Return, word for word, only the lines of the data below that lie between the line with "Frame 1, 0 s" and the line with "Frame 38, 74 s", those two lines included.

_____

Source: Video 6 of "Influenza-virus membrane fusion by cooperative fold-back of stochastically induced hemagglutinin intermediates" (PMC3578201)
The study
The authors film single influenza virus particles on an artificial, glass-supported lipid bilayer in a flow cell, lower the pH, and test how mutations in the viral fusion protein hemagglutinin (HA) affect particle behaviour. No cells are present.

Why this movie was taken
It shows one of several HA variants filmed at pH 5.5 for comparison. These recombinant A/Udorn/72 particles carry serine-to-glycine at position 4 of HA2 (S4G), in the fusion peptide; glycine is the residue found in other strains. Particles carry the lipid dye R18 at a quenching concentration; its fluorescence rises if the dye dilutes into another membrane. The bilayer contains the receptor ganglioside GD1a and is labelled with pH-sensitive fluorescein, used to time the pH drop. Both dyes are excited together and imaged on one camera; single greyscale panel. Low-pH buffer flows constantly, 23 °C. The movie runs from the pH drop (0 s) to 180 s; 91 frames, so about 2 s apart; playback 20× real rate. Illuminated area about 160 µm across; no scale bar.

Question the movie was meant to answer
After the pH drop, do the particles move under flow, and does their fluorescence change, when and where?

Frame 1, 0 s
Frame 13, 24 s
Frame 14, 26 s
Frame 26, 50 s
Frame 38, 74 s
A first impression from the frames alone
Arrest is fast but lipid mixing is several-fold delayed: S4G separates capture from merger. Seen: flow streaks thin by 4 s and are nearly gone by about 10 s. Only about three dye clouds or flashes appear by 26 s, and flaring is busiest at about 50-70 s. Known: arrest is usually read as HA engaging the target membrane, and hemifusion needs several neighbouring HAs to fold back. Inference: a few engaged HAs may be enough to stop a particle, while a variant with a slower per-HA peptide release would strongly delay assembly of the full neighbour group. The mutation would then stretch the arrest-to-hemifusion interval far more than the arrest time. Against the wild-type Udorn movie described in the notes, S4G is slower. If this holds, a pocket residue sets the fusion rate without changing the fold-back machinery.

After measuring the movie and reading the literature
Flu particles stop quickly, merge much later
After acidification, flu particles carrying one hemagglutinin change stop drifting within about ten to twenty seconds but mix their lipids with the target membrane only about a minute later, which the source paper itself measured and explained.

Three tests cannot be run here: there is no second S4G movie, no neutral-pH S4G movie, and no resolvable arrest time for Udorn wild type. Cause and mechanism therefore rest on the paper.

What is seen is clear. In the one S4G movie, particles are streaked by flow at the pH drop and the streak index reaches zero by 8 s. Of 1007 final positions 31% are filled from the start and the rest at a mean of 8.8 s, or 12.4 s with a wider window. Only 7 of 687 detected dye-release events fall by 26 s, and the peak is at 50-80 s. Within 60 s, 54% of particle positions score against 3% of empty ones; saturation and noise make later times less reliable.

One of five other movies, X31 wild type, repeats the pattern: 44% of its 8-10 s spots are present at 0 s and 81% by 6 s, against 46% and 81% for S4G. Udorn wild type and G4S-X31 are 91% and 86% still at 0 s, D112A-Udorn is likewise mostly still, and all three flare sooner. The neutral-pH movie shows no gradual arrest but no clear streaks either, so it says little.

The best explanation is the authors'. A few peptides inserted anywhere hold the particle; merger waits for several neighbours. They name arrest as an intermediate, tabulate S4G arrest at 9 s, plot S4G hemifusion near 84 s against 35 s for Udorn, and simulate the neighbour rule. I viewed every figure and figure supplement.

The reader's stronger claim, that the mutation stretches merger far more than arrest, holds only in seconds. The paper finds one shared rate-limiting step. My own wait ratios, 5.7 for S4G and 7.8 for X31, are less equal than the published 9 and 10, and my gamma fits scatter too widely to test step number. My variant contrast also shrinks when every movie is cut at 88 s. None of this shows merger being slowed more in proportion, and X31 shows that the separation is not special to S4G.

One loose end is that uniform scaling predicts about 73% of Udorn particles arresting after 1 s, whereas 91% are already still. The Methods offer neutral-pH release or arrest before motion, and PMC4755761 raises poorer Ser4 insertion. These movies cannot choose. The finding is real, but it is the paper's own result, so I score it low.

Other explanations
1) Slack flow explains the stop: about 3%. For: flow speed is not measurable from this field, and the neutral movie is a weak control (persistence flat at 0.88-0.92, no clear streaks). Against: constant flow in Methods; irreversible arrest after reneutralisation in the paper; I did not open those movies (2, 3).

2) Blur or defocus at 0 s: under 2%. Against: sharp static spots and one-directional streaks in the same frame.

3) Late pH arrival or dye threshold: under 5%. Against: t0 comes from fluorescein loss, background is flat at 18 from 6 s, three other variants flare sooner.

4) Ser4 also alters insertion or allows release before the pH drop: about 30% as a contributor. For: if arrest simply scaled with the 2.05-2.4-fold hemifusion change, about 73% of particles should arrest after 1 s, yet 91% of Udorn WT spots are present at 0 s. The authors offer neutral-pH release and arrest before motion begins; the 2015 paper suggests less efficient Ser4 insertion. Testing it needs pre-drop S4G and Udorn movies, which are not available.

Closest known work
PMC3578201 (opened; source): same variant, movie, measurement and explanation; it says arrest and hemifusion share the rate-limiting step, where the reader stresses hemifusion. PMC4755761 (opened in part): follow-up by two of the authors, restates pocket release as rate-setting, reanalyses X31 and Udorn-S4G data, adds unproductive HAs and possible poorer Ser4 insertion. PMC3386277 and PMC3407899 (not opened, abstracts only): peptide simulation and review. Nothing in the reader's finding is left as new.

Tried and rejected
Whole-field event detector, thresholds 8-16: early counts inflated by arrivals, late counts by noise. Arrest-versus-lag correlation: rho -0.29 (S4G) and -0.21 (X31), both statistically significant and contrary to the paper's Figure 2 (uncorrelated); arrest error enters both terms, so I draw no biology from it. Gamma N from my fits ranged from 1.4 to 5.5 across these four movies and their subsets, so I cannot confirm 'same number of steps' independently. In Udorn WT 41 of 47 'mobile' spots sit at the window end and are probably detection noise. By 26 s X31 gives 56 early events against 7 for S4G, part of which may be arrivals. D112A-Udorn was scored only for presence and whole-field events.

_____

▶ _EXERCISE SOLUTION_
Frame 1, 0 s
Frame 13, 24 s
Frame 14, 26 s
Frame 26, 50 s
Frame 38, 74 s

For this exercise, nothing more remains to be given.